In the six months between the church benefit and the murder mystery party we’d auctioned off, we grew more and more anxious. We bought a new rug, lamps, and end tables for the living room—updates we’d been planning for years but had never gotten around to. I guess we were worried that none of the older people coming would want to hang out in our house if they saw that we used a TV tray as an end table. Matt reupholstered the dining room chairs so you couldn’t tell they came from IKEA, and it took me months to plan how to feed 12 people in a way that seemed appropriately “mature.” “What if they don’t know we live in an apartment?” I’d ask Matt. “What if they think we live in a house and they hate it because there’s nowhere for 12 people to sit?” “What if they all know each other?” he’d return. “What if they all talk to each other and we don’t have anything to say?”
Then the night of the party came. As people of all ages poured into our living room, we discovered that none of them knew each other—we weren’t the only newcomers. And they loved that we lived in an old Chicago two-flat. Most of them had once lived in one as well, and we reminisced about the floorplans and the quirks of these old buildings. Rather than sitting at our dining room table or mingling, soon all 12 of us were squished together on our couch or sitting on the floor in our living room. It turned out we all really liked talking to each other and that this was easiest when we were all sitting in one room together.

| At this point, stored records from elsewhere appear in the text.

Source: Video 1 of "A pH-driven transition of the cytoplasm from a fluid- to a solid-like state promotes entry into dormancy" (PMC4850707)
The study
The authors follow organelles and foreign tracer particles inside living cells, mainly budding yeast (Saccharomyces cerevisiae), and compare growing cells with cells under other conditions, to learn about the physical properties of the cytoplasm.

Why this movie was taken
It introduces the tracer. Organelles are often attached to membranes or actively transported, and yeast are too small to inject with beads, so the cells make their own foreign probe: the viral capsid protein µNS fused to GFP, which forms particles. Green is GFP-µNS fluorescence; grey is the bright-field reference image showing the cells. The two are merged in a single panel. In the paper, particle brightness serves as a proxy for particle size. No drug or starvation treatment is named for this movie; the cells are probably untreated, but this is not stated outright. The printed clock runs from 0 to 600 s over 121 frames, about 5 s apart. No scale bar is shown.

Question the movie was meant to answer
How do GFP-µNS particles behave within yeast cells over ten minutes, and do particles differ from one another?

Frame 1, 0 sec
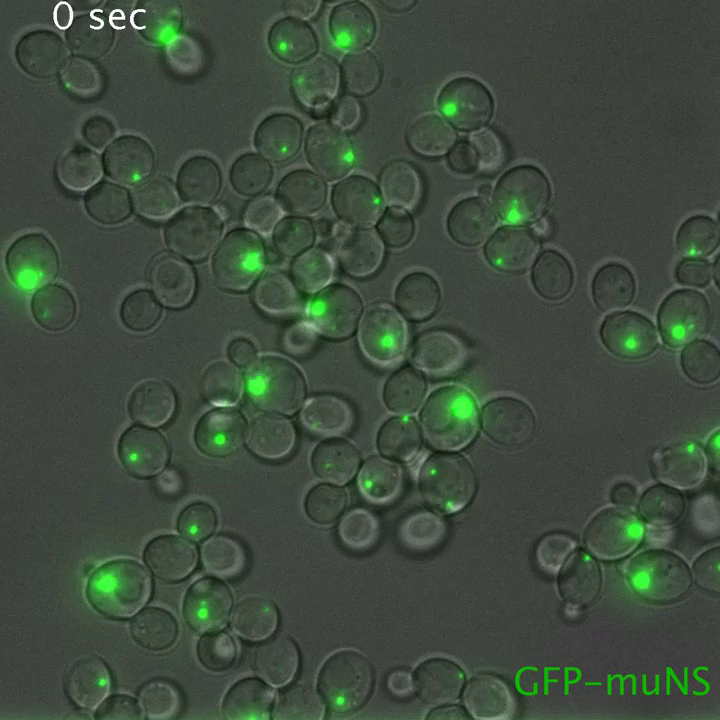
These budding yeast are building their own foreign probe: GFP-µNS, a reovirus nonstructural protein that in other work forms compact globular bodies even when expressed alone, much as it does when it founds viral factories in infected cells [PMC6466366]. Yeast has no known motor for it, so a particle should be jostled mainly by its surroundings, a cytoplasm packed with ribosomes and other macromolecules, stirred by metabolic activity and partly occupied by vacuole, nucleus and other organelles. How far each particle wanders should therefore report how freely that cytoplasm lets objects of its size pass; related µNS tracers are reported at roughly 50 to 150 nm [PMC9996311].

At the start, assembly has already happened. Many cells carry one dominant GFP-µNS focus, some hold two or more, and others show only faint specks or none in focus, which probably reflects uneven expression. Brightness, the proxy for size, varies greatly, from pinpoint foci to intense bodies whose glare exaggerates their true width. A single large body per cell would fit subunits adding to, or particles merging into, an existing one. Many foci lie near the cell edge, perhaps because the vacuole fills much of the interior. Small buds on several mothers suggest a dividing population, but one frame cannot show growth or particle mobility.

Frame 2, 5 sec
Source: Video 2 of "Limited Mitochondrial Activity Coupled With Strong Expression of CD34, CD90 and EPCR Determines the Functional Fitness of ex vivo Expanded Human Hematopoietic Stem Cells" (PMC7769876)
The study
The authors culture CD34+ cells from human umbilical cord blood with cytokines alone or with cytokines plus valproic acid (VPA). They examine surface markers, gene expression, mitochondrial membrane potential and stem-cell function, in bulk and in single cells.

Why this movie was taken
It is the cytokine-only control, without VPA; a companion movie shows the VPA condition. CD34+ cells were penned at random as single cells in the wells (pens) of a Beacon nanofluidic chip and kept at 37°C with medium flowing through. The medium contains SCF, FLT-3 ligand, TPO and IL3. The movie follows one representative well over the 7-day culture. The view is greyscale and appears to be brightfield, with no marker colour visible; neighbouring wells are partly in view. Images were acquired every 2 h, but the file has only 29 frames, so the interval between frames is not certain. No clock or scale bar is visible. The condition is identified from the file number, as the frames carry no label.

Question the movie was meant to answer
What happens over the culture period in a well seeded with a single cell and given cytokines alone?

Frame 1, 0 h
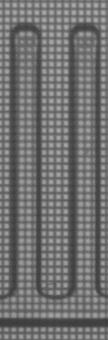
A single human cord blood CD34+ cell has been penned in a nanofluidic chamber, to be followed as it survives, divides or dies on cytokines alone. CD34+ cells are a mixture of rare stem cells and many more committed progenitors, so a cell penned at random is more likely to be a progenitor. In other work, SCF (through KIT), FLT-3 ligand, TPO (through MPL) and IL3 support survival and draw these mostly quiescent cells into cycle. In one time-lapse study of cord blood CD34+ cells the first division came at 35-80 h and later cycles took about 20-22 h (PMC5531424). Without VPA, a histone deacetylase inhibitor, this well gives the baseline for that response.

The pen is the U-shaped space between two arched dividers, closed at its base and open at the other end toward the flow channel, so nutrients and cytokines probably reach the cell mainly by diffusion while it stays sheltered from flow. Descendants should therefore accumulate in the pen, although motile cells could leave.

No colony is present at the start. One faint body, about a cell across, lies just above the closed base of the central pen and is probably the founder; the rest of the pen is empty. An unstained cell gives little contrast against the chip's grid, so its lineage and viability cannot be read here.

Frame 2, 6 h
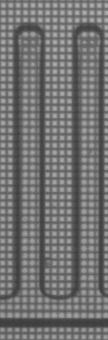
The penned founder has not divided by 6 h but has already moved: a single body now lies beside one side wall of the central pen, about one-eighth of the way up from the closed base and roughly two cell diameters from its probable position at 0 h. A move like this with no second cell fits a cell still in the lag before first division. Cord blood CD34+ founders are known to polarise and start crawling within a few hours of culture while their first cycle is still long (PMC5531424), although passive drift cannot be excluded from one displacement.

The lag fits what is known of these cells. Many start in G0 or early G1 and, once cytokines engage KIT, FLT3 and MPL, must grow, raise their metabolism and pass the G1 restriction point before copying their DNA. None of those internal steps can be seen in an unstained cell, so quiescence and early activation would look alike here.

The only other feature, a faint mark on the neighbouring divider, has kept its place and lies outside the pen, so it belongs to the chip.

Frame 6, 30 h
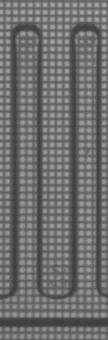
The founder is alive and moving, and it has probably just completed its first division. It stays in roughly the lowest eighth of the pen: beside one side wall at 6 and 12 h, a clear, rounded body in the middle of the pen's width by 18 h, and deeper, toward the opposite side, by 24 h.

Because the base is sheltered from flow, the wandering probably reflects amoeboid crawling, known in CD34+ cells, although passive drift remains possible. By 30 h the disturbed area is broader and looks like at least two cell bodies close together, suggesting division after 24 h. That would be early, since in another time-lapse study no cord blood CD34+ cell had divided by 24 h and the median was 58 h (PMC5531424); it would fit a progenitor already close to leaving G0 when cytokines arrived. Faint outlines make the count uncertain, and a single spread cell could look similar. Mitosis itself was not captured.

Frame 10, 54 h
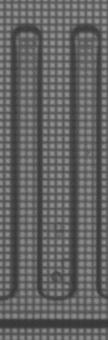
The founder has divided: by 36 h two separate cells lie in the lower pen, about three cell diameters apart, which supports the division suspected at 30 h. Both daughters persist and keep moving. At 42 h one looks drawn out along a side wall while its sister is near the base, and by 48 h both are close to the closed end. Their separate, changing paths favour active crawling over shared drift, probably driven by actin-based polarisation, though identities cannot be tracked across 6 h gaps.

At 54 h the well holds at least three cells and more likely four: a distinct rounded cell near the base, two paler bodies beside it along one wall, and a fainter one farther up the pen. Two clear cells at 48 h and four at 54 h would mean that both daughters divided within a few hours of each other, about a day after the first division. Near-synchronous sister divisions and a cycle much shorter than the first would suit a clone that cytokines have brought out of G0. Growth is still modest, and appearance cannot distinguish self-renewal from differentiation.

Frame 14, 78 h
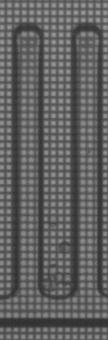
The founder's descendants have kept dividing, and the well now holds a small clone of about seven or eight cells, up from probably four at 54 h. About five bodies can be counted at 60 and 66 h. By 72 h eight faint outlines are spread along the lower half of the pen. At 78 h at least seven are visible, several of them crowded together at the closed end with a dark rounded cell and a fainter one above, so the apparent loss of one is probably overlap. Four cells at 54 h and eight at 72 h mean a third round of division within about 18-24 h, in line with the 20-22 h cycles reported for cord blood CD34+ clones after their first division (PMC5531424).

The cells remain motile: one lies about halfway to the mouth at 66 h, some nine cell diameters beyond any cell seen at 60 h, yet most stay deep, and by 78 h the clone is again concentrated low in the pen. Such independent excursions fit active crawling. I see no clear sign of death, and cell fate remains unreadable.

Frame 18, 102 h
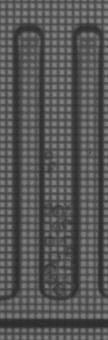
The clone keeps expanding, to probably fifteen or more cells, about twice the seven or eight at 78 h. One doubling in roughly a day suggests that cycling continues at about the pace set by the second and third divisions, without clear evidence of further shortening. About nine cells can be made out at 84 h and about a dozen by 90 h, when overlapping bodies fill the lower third of the pen. Overlap and faint outlines make the count approximate.

Cells also move outward: at 96 h one rounded cell lies alone about halfway to the mouth, and at 102 h two lie slightly farther out by the opposite wall, while the main group reaches about a third of the way up. Crowding may contribute, but the gap of several cell diameters between these cells and the group argues for active crawling rather than simple pushing. Cells differ in contrast but not clearly in size, so appearance gives no sign of which are preparing to divide or differentiating. I see no clear death.

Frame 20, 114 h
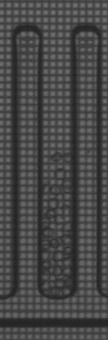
The clone has grown into a crowded colony that occupies roughly the closed half of the pen, probably between twenty and thirty cells compared with fifteen or more at 102 h. That gain fits continued cycling at about the earlier pace, with no need for a burst of synchronous division. The area covered by cells rises by about a sixth between 102 and 108 h and hardly at all from 108 to 114 h, while sharper contrast at 114 h makes outlines easier to see, so the colony's sudden look of crowding overstates growth.

The cells redistribute as they multiply: at 108 h they lie loosely up the pen, filling the gap that had separated the two outer cells from the group and leaving part of the base fairly clear. By 114 h, closely packed outlines fill the base too. The outermost cells remain about halfway out and the mouth half looks empty, so I see no evidence of cells leaving. No death is evident, and stemness remains unreadable.

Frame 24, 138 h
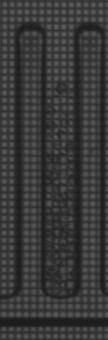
The colony keeps expanding toward the pen mouth, through both proliferation and migration. Its leading cells advance from about halfway out at 114 h to nearly two-thirds at 120 h, about three-quarters or slightly more at 126 h and just over four-fifths by 132 h. The area covered by cells grows by about 60% from 114 to 132 h while the base stays populated throughout, so the clone has not simply shifted outward and must probably have gained cells. Overlap prevents a reliable count, and because the outer cells are sparse, occupied length overstates growth. Continued division is likely, but its rate cannot be read.

By 138 h the front has stopped advancing: a conspicuous rounded cell leads at about three-quarters of the way out, with a few fainter neighbours close behind and a denser colony below. An edge made of a few loosely spaced cells again favours crawling over pushing by crowded neighbours. The outermost bodies seen at 132 h may have crawled back or left; the space they occupied is now clear. I see no exit into the channel and no clear death.

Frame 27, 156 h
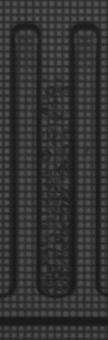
The clone appears to be filling in behind its leading edge rather than pushing farther out. The outer band seen at 138 h becomes somewhat more populated: by 144 h several clear bodies span the pen just behind the leading cell, and by 150-156 h cells extend almost continuously from the base to about three-quarters of the way out. Because the base and middle stay crowded, division has probably continued along with outward crawling, but overlap prevents a count or a rate, and a pen already covered in cells would look much the same whether division slowed or not.

The edge itself only fluctuates. A rounded cell reaches about four-fifths at 150 h, and by 156 h most of the outermost cells are back near three-quarters. This suits back-and-forth amoeboid movement better than steady pushing by crowded neighbours, and it makes retreat a plausible explanation for the cells lost from view after 132 h. Unseen departures between frames remain possible. Mitosis and differentiation cannot be told apart, and no death is clear.

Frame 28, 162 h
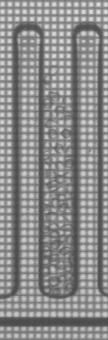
The clone remains a dense, living colony, and a few cells have again moved out ahead of it. At 156 h most of the outermost cells lay about three-quarters of the way to the mouth. By 162 h one or two small bodies sit at four-fifths or slightly beyond, close to one side wall, with clear space across the rest of the pen at that depth. An edge led by a few cells along one wall fits individual crawling, perhaps guided by wall contact, better than a crowd pushing outward. It is still within the back-and-forth range seen since 132 h.

Behind them, cells are more loosely spread in the outer half, where single rounded outlines can be made out, and tightly packed toward the base. Those rounded cells are all of similar size, so none stands out as enlarged for mitosis or by differentiation. Further division is likely but cannot be measured, since the much brighter view makes outlines clearer than at 156 h. I see no clear death or exit, and stemness remains unreadable.

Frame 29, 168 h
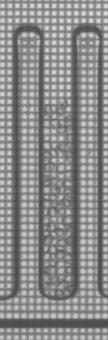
The clone ends the week as a crowded colony filling about three-quarters of the pen, and its outermost cells have drawn back. The scouts near four-fifths at 162 h are gone from that depth, leaving clear space toward the mouth and a fairly even front across the pen. Retreat toward the group fits the back-and-forth crawling seen since 132 h, although one or two cells could have left unseen between frames.

Cells remain packed from base to front, with no clear death. At least about forty can be made out and overlap hides more, so the clone probably numbers many tens of cells, which would need roughly six rounds of division from one founder, mostly after the first day. Cytokines alone therefore accompanied vigorous proliferation in this well, probably through sustained cycling of a progenitor. Whether any descendant remains a stem cell needs markers or functional tests.

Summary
One cord blood CD34+ cell, sheltered in a pen fed mainly by diffusion, was drawn into cycle, probably by SCF, FLT-3 ligand, TPO and IL3, and founded a motile clone. The founder is probably the faint body at the closed base at 0 h; it wanders within the lowest eighth of the pen during the first day. It probably divides between 24 and 30 h, and two separate cells are visible by 36 h. Probably four cells are present at 54 h, about eight at 72 h, fifteen or more at 102 h and between twenty and thirty at 114 h, roughly one doubling every 20-24 h. The colony then crowds the closed half, and later counts are unreliable. Crawling and continued proliferation carry the clone outward: its edge reaches just over four-fifths of the pen by 132 h, after which it fluctuates while cells fill in behind. At 168 h a dense colony, probably many tens of cells, fills nearly three-quarters of the pen. No clear death was seen.

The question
With cytokines alone, the single cell survived, divided repeatedly and produced a crowded clone within 7 days. The movie answers this clearly for proliferation in this well: a lone faint cell at 0 h, two by 36 h, a multicellular group at 102 h, and a dense colony at 156 and 168 h. It answers only partly how fast, because overlap and changing brightness prevent exact counts, and times assume evenly spaced frames. It does not show whether stem cells were kept or lost, since unstained cells reveal neither CD34 nor function. The companion VPA well ends with a visibly sparser colony, but it seems to hold more than one body in its first frames, and one well per condition cannot show what VPA changes or how typical this clone is.

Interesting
First, the cells move from the first day, and isolated cells travel well ahead of the group (66, 96 and 102 h). This suggests intrinsic amoeboid crawling, as reported for cord blood CD34+ founders, which polarise and move within hours (PMC5531424). I am fairly confident of movement, less of its mechanism; minute-scale tracking with actin or myosin inhibitors, and fixed beads as a drift control, would test it.

Second, the edge stalls and retreats at roughly three-quarters to four-fifths of the pen after 132 h, while the outer band fills. Cells might avoid the mouth, follow secreted factors, or be lost to flow there. The stall is fairly clear, its cause speculative; varying flow, blocking CXCR4 and imaging the mouth would separate these.

Third, the founder probably divides by about 30 h, earlier than the 35-80 h reported in another time-lapse study, yet its descendants then double at close to the 20-22 h cycle found there (PMC5531424). The founder may have been a progenitor already near G0 exit, or the cytokine mix, or time in culture before the first frame, may have shortened the lag. Confidence is moderate, since the frame interval is inferred; many wells with a clock and a FUCCI cell-cycle reporter would test it.

Today that’s the image I have in my head of church community: people of all ages sitting together crammed on a couch eating good food, laughing, and sharing their stories. I think of how easily I could have missed out on that kind of fellowship. If I had waited to get involved in a young adult group or if Matt and I had let our feelings of nervousness about interacting with new people get in the way of attending the auction, I never would have had this opportunity to make new friends or to realize my church is also my family.

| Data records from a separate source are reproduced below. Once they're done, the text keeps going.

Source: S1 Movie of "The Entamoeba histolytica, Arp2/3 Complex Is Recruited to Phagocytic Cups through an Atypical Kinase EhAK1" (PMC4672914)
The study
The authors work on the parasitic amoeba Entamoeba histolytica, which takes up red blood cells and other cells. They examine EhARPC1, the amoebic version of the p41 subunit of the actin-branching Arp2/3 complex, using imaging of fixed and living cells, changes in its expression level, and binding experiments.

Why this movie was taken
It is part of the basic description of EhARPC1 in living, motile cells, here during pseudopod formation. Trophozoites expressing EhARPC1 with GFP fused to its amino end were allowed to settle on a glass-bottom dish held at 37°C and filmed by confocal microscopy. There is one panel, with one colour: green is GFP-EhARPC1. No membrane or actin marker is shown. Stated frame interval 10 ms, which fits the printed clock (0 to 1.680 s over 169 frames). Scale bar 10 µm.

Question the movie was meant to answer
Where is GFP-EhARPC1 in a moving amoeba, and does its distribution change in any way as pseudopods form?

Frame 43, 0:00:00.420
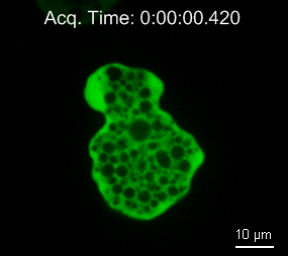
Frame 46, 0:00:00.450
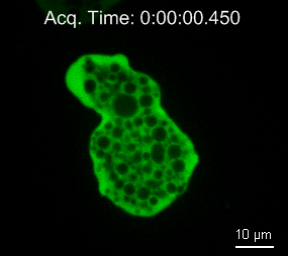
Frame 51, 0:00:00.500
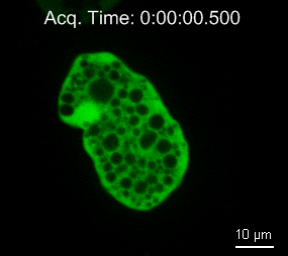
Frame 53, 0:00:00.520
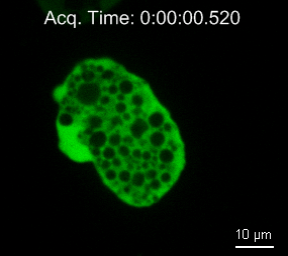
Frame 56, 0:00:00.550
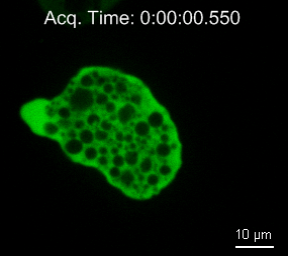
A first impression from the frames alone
The neck crease brightens with EhARPC1 before the cleft bursts outward. At frame 49 the crease is bright and vacuole-poor while still concave; at frame 51 a bright patch occupies much of the former cleft. The cleft of frames 96-97 repeats this before the frame 101 pseudopod. Pre-brightening is hard to explain by inflow into an already growing bleb, so it is the movie's best hint of recruitment before outgrowth, perhaps to curved or tensed membrane. Squeezing out of vacuoles at the crease, or an out-of-plane bleb already overhanging it, would look similar.

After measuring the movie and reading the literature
Bright clefts before outgrowth; cause not shown
In one crawling Entamoeba, two deep clefts held bright cytoplasm carrying a tagged Arp2/3 subunit for about five frames before filling outward, but most equally bright clefts in that cell (14 of 19) did not fill, so brightness there is not shown to announce outgrowth.

What cannot be tested comes first: without a live volume or actin marker, or 3D, this movie cannot say whether the protein is concentrated above plain cytosol. It is also one cell.

The amoeba puts out clear, bright, vacuole-free protrusions that later fill with vacuoles. The first reader saw the crease between an upper lobe and the body brighten before it filled, and suggested that the Arp2/3 subunit EhARPC1 was recruited ahead of outgrowth.

The two named events are real. In frames 47-50 the crease holds the brightest spot in the cell and its bright area reaches 7-9 um2 while still concave; at frame 51 it jumps to 26 um2. A second, weaker cleft does the same in frames 93-97 and fills at 98. Nothing is clipped.

In this cell the event does not generalise. The opposite side of the same neck brightens equally and flattens without a bleb. Among 52 creases, bright ones grew out in 5 of 19 and dim ones in 6 of 33; brightness did not predict outgrowth (AUC 0.57), whereas depth did (0.91). A smaller measuring disc and a stricter definition of outgrowth gave the same answer. The brightness measure does detect edges that have just protruded (0.82). An injected 1-SD effect would be found 75% of the time, a half-SD effect only about a quarter, so small effects remain open.

One result goes against this reading. In the CHO-uptake movie, brightness did go with outgrowth beyond the old outline (7 of 22 creases, AUC 0.92) and depth did not. Five of the seven adjoined the target cell, where the paper already shows enrichment at phagocytic cups; away from it only 2 of 14 grew out, too few to judge. The depth rule is therefore a statement about one cell.

My best reading is that deep clefts fill, and hold ordinary bright peripheral cytoplasm. Vacuole exclusion, tension and pressure are inferred, not tested. The nearest known result is that Dictyostelium blebs preferentially from concave regions (PMC5532237); another paper states that Arp2/3 is not enriched where its blebs occur (PMC5800805), while myosin II does accumulate beforehand (PMC9037949).

Fig 2A of the source arrows the filled patch and the second cleft as pseudopods, but no panel shows the earlier bright crease. What is left as new is the description of two such clefts. The printed 10 ms interval is physically doubtful, so 'before' means a few frames.

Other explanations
1. True EhARPC1 recruitment before outgrowth (about 18%). For: index pocket builds about 4 frames ahead and is the brightest spot in the cell; S3 AUC 0.92, 7 of 22 tracks, although 5 of 7 lie at a phagocytic cup where the paper already reports enrichment. Against: S1 brightness null; right crease; contour brightness falls with concavity (0.85-0.90 concave vs 1.09 convex); the core lies about 2 um inside the edge.
2. Neighbouring cap folds over and seals the cleft (about 10%, index event). For: bright cap beside the cleft at f49-50, continuous with the patch at f51. Against: no trapped dark seam; no such cap evident at the second cleft.
3. Out-of-plane bleb overhanging the crease (about 5%). For: S3 shows a bleb arriving first as blur. Against: notch haze flat, 10-12 grey levels in f42-49; haze AUC 0.41-0.47. Not excluded without 3D.
4. Old retraction cortex gathered at the neck (about 5%): untestable without actin.
5. Display scaling or saturation (<2%): excluded by a check.

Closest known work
Nearest: PMC5532237 (opened), Dictyostelium blebs preferentially from concave regions. Same: concave clefts grow out (S1). Differs: species, F-actin and talin markers.
PMC9037949 (opened): myosin II accumulates before bleb nucleation in Dictyostelium (39 blebs, with actin reference). Same: pre-bleb accumulation. Differs: protein, reference channel.
PMC5800805 (opened): citing Tyson 2014, Arp2/3 is not enriched where blebs occur; actin formed behind them later contains some. Contrary to recruitment.
PMC11302856 (opened): E. histolytica on glass moves by blebs and pseudopods with pressure gradients; no crease result found.
PMC13213987 (opened): curvature-preferring proteins at bleb bases during expansion; different structure and time.
PMC4672914 (source, opened).
Left as new: only the description of two pre-brightened clefts in one Entamoeba cell.

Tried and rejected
Saturation, repeats, splices: none. Brightness as predictor in S1 by contour, peak, disc, slope, smaller disc and hull criterion: no effect found, limited power. Depth-matched (k < -0.2): bright 5/12, dim 6/25, AUC 0.60, undecided, leaning towards the first reader. Haze test for overhang: no support. Time-reversed track null for S1 could not be scored (two or fewer such tracks); the contour version was. S3 replication: went against my reading for brightness and did not replicate depth; partly confounded by prey. S3 free neck: bright, no outgrowth, segmentation unreliable from f124; my visual impression that it was dim was wrong. Searches for an Entamoeba precedent found none.

Getting to that place of ease and fellowship isn’t easy. Finding a place to fit in meant getting out of our comfort zone and forcing ourselves to get involved in church groups or attend potlucks, sometimes even just to stay for coffee hour. It was hard and, at times, awkward, but slowly and almost without knowing it, I found myself more and more engaged in the life of the church apart from Sunday services.
The next church event Matt and I are making ourselves do? Camping. The worrying has already started: Will there be anyone else our age without kids there? Will we all have to sing camp songs together? What if we don’t like anyone or they don’t like us and we’re stuck in a tent next to them all weekend? But I also can’t wait to meet new people and experience yet another way of being church in the world, this time in a tent and under the stars.
This article also appears in the August 2018 issue of U.S. Catholic (Vol. 83, No. 8, pages 25–27).